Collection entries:
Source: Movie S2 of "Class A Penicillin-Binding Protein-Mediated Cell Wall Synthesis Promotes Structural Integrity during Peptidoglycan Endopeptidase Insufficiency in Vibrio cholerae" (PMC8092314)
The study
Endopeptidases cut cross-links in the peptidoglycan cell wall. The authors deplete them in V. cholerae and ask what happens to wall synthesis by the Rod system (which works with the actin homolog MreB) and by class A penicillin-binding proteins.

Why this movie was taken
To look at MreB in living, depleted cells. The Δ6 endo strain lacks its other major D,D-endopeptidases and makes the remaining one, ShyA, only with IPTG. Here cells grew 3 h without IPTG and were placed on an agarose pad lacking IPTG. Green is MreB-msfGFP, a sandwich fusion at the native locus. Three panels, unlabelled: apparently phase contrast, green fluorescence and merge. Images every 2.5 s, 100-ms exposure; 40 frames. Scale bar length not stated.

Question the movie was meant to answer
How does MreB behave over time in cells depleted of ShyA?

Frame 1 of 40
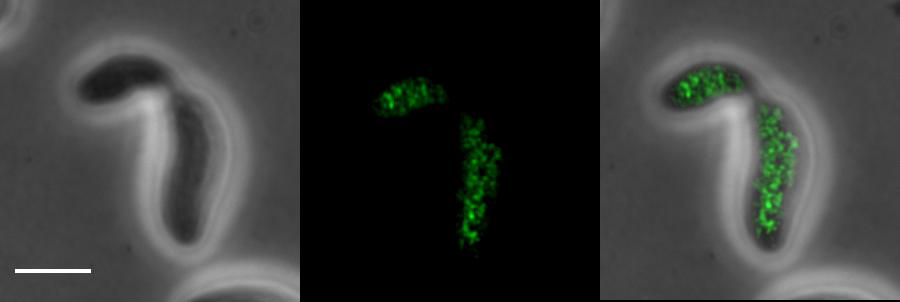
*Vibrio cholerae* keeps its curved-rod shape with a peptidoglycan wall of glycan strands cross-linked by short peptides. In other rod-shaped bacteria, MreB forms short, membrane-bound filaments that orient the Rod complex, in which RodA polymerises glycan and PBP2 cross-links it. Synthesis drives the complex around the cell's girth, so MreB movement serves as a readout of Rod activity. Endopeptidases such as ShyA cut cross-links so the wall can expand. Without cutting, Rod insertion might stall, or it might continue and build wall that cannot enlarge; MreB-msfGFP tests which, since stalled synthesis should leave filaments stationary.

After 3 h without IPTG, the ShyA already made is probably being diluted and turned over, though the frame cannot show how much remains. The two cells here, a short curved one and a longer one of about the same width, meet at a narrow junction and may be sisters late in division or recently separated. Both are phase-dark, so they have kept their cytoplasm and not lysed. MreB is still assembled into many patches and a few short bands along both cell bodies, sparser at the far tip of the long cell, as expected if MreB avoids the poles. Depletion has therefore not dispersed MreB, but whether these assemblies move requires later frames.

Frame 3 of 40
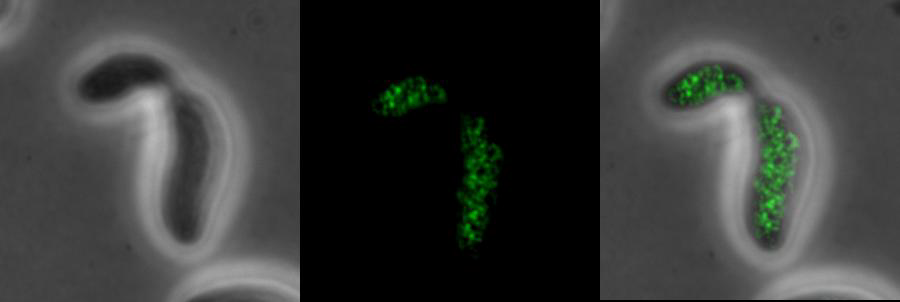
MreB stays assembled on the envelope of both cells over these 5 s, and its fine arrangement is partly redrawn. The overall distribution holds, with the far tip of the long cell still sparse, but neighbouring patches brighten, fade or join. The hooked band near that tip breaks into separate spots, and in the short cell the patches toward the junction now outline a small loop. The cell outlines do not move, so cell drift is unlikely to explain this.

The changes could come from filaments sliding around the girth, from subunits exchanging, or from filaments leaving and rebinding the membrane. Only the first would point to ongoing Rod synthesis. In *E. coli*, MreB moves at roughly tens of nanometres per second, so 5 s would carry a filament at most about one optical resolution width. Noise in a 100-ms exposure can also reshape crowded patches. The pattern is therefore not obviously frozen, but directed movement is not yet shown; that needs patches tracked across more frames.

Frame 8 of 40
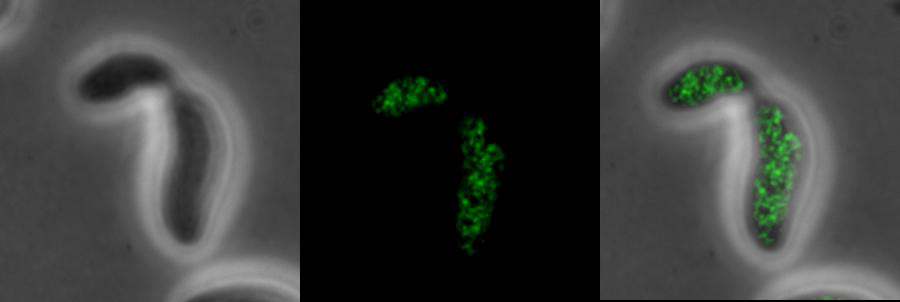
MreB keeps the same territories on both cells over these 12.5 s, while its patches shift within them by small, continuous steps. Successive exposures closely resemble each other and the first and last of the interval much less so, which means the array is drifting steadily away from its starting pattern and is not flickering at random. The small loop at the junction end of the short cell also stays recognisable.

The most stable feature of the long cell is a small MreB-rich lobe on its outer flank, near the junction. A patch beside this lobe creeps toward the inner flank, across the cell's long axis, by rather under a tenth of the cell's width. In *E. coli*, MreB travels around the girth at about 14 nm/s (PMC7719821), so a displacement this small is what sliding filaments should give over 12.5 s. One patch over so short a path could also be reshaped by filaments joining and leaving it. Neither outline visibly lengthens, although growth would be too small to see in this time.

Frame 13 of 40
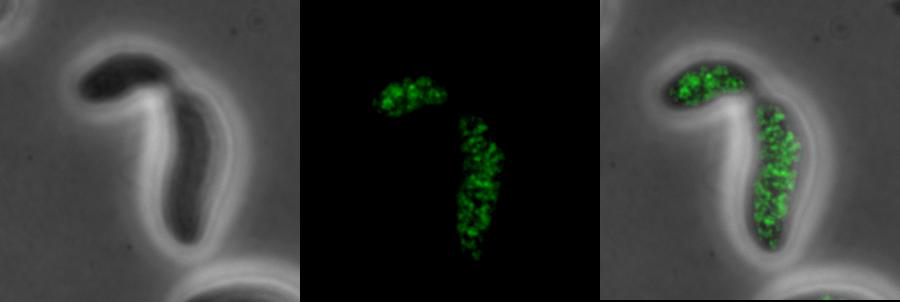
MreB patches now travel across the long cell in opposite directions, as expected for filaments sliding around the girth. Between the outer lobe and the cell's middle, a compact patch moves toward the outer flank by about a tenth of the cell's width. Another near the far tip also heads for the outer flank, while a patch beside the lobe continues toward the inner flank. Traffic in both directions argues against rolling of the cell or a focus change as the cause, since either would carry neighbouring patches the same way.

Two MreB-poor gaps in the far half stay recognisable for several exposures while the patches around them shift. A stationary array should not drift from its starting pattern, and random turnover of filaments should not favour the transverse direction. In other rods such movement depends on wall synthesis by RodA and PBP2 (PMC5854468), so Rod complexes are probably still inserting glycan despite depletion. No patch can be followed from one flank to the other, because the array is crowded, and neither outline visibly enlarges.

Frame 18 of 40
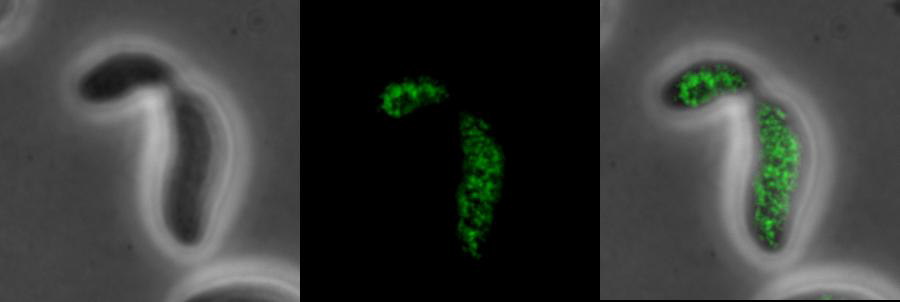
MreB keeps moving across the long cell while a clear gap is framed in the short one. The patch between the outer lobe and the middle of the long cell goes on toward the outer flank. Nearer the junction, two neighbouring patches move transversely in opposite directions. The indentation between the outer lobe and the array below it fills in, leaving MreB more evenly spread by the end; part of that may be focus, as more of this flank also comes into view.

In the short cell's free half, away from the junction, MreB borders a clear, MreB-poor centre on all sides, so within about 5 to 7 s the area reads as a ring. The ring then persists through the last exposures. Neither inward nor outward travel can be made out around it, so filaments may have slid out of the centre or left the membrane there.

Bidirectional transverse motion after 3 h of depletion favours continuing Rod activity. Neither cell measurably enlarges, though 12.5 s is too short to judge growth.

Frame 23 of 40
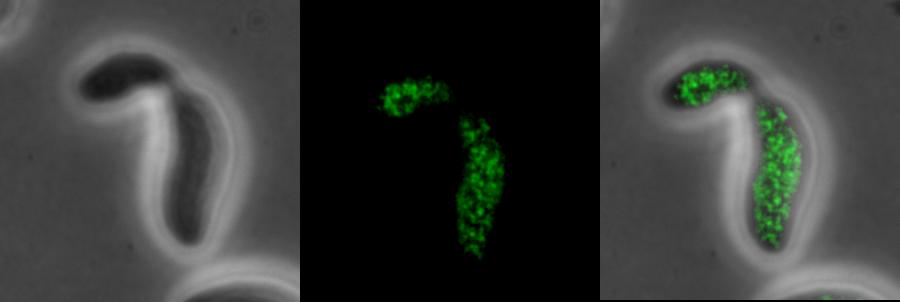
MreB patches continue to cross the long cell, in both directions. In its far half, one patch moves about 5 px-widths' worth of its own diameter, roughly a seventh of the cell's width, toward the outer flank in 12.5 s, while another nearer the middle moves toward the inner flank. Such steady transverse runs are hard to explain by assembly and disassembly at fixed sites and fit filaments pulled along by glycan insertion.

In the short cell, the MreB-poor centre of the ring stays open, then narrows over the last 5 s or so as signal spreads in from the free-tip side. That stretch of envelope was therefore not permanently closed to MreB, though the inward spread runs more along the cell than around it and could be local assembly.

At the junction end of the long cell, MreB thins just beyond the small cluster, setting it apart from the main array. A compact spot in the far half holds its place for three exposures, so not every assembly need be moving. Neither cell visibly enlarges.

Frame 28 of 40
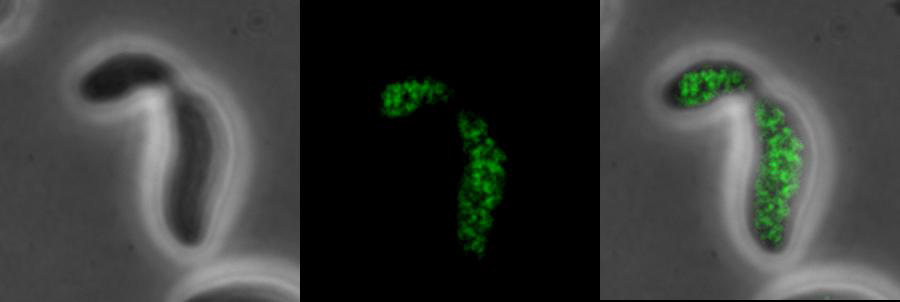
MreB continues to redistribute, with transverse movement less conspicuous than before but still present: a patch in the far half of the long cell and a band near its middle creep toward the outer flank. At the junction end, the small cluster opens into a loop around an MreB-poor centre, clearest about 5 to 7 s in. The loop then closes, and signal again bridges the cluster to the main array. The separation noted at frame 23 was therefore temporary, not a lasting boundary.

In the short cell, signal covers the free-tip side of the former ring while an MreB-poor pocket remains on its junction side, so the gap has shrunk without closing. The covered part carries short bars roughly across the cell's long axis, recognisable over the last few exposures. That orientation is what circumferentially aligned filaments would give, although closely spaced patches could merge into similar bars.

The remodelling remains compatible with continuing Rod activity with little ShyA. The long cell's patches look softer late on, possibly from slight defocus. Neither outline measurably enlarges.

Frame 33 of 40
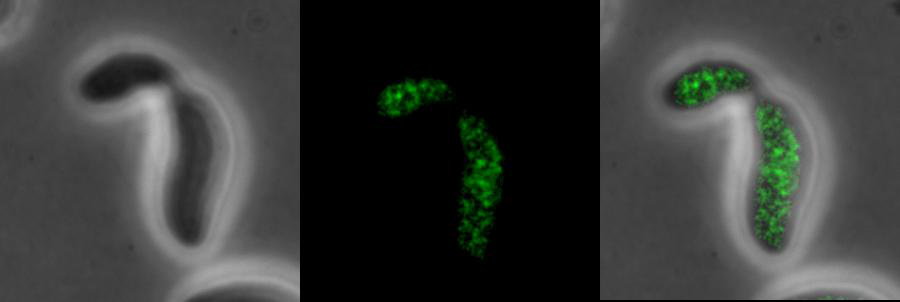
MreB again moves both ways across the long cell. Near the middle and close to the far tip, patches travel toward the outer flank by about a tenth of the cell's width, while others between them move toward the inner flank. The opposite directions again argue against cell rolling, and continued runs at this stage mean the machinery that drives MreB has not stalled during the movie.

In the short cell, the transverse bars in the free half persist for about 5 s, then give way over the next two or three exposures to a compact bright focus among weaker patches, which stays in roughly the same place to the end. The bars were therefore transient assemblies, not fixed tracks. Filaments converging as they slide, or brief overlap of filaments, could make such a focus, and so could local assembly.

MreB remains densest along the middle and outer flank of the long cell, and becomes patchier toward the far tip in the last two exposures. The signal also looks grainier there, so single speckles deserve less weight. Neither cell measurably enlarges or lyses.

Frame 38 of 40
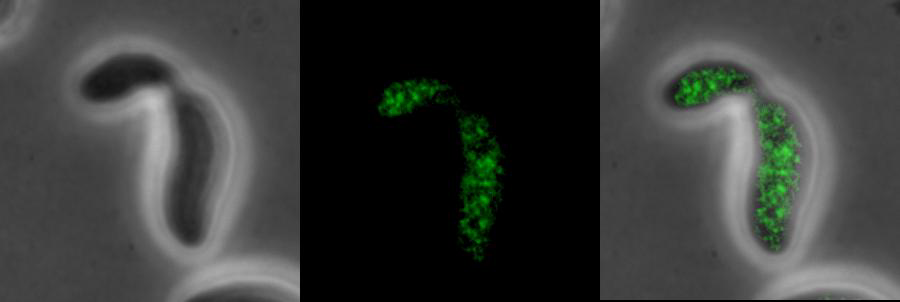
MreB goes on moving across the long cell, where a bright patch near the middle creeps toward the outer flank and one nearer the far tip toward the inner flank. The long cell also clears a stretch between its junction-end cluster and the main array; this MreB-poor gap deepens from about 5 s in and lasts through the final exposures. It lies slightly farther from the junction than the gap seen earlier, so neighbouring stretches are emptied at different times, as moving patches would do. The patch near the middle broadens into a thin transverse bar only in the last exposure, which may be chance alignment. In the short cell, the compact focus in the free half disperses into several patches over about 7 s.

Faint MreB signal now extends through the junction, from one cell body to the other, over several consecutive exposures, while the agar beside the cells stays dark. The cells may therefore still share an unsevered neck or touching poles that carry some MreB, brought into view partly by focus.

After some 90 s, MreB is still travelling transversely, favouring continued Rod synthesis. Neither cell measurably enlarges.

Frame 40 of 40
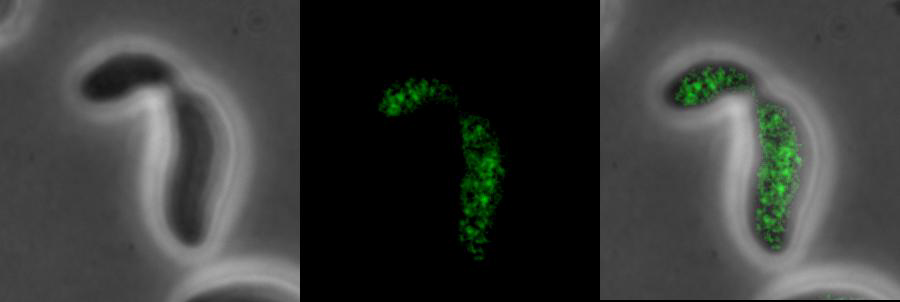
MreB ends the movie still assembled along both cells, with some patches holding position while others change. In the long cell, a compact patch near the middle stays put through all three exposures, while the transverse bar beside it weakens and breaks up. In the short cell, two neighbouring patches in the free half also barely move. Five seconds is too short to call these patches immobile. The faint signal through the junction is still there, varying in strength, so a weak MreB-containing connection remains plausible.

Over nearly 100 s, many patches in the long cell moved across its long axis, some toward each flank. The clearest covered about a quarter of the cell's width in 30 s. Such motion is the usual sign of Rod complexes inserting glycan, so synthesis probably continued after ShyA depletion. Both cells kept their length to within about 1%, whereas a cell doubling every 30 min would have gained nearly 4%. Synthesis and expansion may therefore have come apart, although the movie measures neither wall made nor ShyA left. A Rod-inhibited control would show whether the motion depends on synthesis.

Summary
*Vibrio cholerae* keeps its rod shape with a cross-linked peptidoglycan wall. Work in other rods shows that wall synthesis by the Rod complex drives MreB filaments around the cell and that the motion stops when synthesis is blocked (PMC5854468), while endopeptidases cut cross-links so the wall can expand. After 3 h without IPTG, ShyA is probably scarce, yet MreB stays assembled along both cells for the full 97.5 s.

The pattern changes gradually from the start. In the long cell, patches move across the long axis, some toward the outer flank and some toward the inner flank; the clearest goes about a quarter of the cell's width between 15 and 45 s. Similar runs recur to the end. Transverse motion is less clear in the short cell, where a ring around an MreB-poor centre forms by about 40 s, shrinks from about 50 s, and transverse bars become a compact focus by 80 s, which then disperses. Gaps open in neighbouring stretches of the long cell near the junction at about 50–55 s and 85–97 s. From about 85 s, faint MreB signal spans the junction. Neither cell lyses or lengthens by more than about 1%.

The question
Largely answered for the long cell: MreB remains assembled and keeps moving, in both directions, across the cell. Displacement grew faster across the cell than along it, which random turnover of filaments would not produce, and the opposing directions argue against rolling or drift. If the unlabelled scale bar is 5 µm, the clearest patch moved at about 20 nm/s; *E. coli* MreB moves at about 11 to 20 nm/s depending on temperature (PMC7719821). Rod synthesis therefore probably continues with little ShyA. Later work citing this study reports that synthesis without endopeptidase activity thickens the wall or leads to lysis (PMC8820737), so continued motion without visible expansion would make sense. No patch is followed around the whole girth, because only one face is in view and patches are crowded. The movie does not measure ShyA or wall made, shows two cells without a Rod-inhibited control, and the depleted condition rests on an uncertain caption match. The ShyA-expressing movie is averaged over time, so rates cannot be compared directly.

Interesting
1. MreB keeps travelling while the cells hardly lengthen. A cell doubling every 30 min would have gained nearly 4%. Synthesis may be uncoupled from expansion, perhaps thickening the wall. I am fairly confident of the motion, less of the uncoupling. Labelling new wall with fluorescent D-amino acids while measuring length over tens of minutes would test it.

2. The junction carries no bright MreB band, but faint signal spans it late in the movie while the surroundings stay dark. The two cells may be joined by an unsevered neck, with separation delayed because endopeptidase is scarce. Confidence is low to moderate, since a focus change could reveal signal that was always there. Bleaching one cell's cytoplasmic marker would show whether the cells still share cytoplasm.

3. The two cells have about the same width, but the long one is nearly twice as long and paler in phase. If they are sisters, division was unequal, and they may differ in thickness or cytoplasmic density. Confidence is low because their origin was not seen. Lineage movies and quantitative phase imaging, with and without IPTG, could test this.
...
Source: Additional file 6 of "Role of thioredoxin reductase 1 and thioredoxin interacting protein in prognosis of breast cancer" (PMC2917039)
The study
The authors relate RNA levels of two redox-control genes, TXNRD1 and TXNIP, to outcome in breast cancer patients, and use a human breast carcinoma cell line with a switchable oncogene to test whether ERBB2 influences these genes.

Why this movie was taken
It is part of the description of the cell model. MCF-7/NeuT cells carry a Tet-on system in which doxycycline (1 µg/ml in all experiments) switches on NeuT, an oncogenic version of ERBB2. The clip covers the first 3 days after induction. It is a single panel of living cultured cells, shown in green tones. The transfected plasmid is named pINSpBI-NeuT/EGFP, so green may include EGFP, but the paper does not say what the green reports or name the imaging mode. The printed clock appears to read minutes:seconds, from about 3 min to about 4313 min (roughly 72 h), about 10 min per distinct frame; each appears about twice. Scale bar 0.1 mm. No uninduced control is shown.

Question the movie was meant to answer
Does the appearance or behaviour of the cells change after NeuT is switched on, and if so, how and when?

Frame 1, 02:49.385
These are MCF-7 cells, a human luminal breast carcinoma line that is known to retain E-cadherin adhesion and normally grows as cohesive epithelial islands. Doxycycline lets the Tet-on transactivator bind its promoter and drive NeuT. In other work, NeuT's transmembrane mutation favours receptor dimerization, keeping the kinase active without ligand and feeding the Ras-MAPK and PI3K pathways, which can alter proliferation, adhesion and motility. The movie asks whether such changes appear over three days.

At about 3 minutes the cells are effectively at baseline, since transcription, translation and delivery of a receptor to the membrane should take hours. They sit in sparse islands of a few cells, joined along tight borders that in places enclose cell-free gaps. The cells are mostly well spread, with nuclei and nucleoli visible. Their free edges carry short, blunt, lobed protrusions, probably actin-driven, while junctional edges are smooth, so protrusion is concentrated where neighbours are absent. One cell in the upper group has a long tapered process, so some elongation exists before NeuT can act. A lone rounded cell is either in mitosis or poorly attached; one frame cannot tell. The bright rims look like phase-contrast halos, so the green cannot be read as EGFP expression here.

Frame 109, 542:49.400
==
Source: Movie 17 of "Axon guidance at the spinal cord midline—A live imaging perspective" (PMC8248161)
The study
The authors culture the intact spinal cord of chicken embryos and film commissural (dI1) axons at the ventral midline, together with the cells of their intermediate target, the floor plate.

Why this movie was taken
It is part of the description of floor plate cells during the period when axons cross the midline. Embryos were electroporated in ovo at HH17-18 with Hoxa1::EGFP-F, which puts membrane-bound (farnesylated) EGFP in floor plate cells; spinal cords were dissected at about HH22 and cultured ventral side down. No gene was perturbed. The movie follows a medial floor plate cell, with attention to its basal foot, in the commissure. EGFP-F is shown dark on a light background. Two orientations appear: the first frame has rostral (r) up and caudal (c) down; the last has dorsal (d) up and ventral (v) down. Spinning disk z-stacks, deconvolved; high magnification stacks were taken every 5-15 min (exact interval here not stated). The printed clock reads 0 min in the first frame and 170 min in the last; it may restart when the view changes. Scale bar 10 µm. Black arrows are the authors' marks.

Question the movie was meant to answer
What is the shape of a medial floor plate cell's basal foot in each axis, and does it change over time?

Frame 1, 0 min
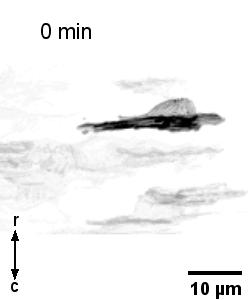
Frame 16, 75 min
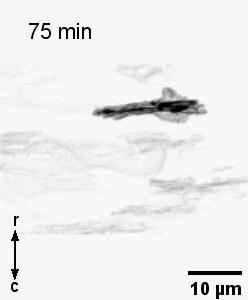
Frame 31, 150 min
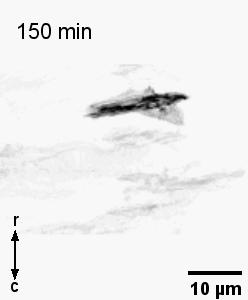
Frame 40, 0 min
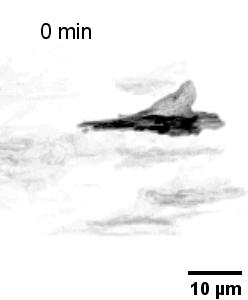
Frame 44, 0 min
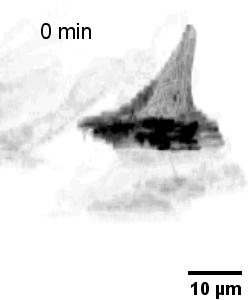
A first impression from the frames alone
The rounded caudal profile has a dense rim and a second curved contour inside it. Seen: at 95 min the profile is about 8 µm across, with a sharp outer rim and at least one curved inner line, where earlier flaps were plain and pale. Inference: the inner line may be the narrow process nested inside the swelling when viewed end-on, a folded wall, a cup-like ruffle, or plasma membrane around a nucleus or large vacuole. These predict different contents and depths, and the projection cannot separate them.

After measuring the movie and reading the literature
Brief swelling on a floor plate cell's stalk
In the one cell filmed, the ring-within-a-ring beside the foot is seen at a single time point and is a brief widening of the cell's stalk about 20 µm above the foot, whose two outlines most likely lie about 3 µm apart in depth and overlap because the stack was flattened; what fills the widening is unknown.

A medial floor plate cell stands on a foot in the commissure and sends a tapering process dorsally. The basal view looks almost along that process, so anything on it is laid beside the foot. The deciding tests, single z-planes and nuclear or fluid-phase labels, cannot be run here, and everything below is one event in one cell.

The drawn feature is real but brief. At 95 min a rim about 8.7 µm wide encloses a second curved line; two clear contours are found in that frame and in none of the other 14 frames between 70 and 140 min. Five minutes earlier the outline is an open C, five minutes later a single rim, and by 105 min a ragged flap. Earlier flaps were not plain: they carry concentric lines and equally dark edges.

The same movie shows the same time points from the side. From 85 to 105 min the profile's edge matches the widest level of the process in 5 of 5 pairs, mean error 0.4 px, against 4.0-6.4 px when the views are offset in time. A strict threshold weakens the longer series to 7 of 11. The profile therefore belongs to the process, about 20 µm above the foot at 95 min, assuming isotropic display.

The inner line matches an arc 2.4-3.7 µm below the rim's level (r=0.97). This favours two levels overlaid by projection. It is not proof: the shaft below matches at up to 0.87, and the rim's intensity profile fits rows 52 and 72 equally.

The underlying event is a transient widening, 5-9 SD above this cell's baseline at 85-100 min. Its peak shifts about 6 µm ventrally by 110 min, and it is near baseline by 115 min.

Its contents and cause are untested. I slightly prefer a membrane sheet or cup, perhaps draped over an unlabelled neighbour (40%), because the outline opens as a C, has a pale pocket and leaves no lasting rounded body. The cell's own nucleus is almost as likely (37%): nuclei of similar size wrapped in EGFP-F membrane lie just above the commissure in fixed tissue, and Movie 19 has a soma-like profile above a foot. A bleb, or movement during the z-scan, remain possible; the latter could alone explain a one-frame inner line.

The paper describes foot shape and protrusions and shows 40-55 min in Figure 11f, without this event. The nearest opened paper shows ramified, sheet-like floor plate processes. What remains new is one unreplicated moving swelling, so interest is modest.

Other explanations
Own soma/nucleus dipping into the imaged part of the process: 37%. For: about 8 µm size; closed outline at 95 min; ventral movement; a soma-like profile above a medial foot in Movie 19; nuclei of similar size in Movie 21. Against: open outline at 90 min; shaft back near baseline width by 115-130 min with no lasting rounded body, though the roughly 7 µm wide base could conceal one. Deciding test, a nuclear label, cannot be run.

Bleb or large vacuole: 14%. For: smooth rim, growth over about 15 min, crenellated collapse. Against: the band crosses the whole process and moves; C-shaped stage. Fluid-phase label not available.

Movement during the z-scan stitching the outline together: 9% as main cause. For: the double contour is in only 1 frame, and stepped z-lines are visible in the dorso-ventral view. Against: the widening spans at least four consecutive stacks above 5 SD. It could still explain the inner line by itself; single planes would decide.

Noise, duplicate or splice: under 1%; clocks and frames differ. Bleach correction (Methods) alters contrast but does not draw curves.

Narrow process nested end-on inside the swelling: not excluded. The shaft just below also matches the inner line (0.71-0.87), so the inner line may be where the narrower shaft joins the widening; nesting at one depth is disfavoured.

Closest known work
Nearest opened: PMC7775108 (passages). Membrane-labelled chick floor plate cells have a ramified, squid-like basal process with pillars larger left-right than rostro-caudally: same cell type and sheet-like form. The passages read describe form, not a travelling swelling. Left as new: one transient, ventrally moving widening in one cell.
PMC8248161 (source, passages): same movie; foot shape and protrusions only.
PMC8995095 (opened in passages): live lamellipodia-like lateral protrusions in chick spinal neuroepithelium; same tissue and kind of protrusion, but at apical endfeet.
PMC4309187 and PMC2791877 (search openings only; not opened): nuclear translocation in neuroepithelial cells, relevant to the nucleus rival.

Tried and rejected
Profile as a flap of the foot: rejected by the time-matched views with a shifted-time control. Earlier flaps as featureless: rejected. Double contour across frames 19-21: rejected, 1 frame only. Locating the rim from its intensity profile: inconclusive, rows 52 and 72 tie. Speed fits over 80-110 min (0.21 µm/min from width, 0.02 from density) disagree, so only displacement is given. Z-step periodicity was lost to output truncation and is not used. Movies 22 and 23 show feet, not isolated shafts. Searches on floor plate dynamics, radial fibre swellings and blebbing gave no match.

- [REQUIREMENT]
Display each line of the data where "axons" occurs.

- [WRITTEN ANSWER]
The authors culture the intact spinal cord of chicken embryos and film commissural (dI1) axons at the ventral midline, together with the cells of their intermediate target, the floor plate.
It is part of the description of floor plate cells during the period when axons cross the midline. Embryos were electroporated in ovo at HH17-18 with Hoxa1::EGFP-F, which puts membrane-bound (farnesylated) EGFP in floor plate cells; spinal cords were dissected at about HH22 and cultured ventral side down. No gene was perturbed. The movie follows a medial floor plate cell, with attention to its basal foot, in the commissure. EGFP-F is shown dark on a light background. Two orientations appear: the first frame has rostral (r) up and caudal (c) down; the last has dorsal (d) up and ventral (v) down. Spinning disk z-stacks, deconvolved; high magnification stacks were taken every 5-15 min (exact interval here not stated). The printed clock reads 0 min in the first frame and 170 min in the last; it may restart when the view changes. Scale bar 10 µm. Black arrows are the authors' marks.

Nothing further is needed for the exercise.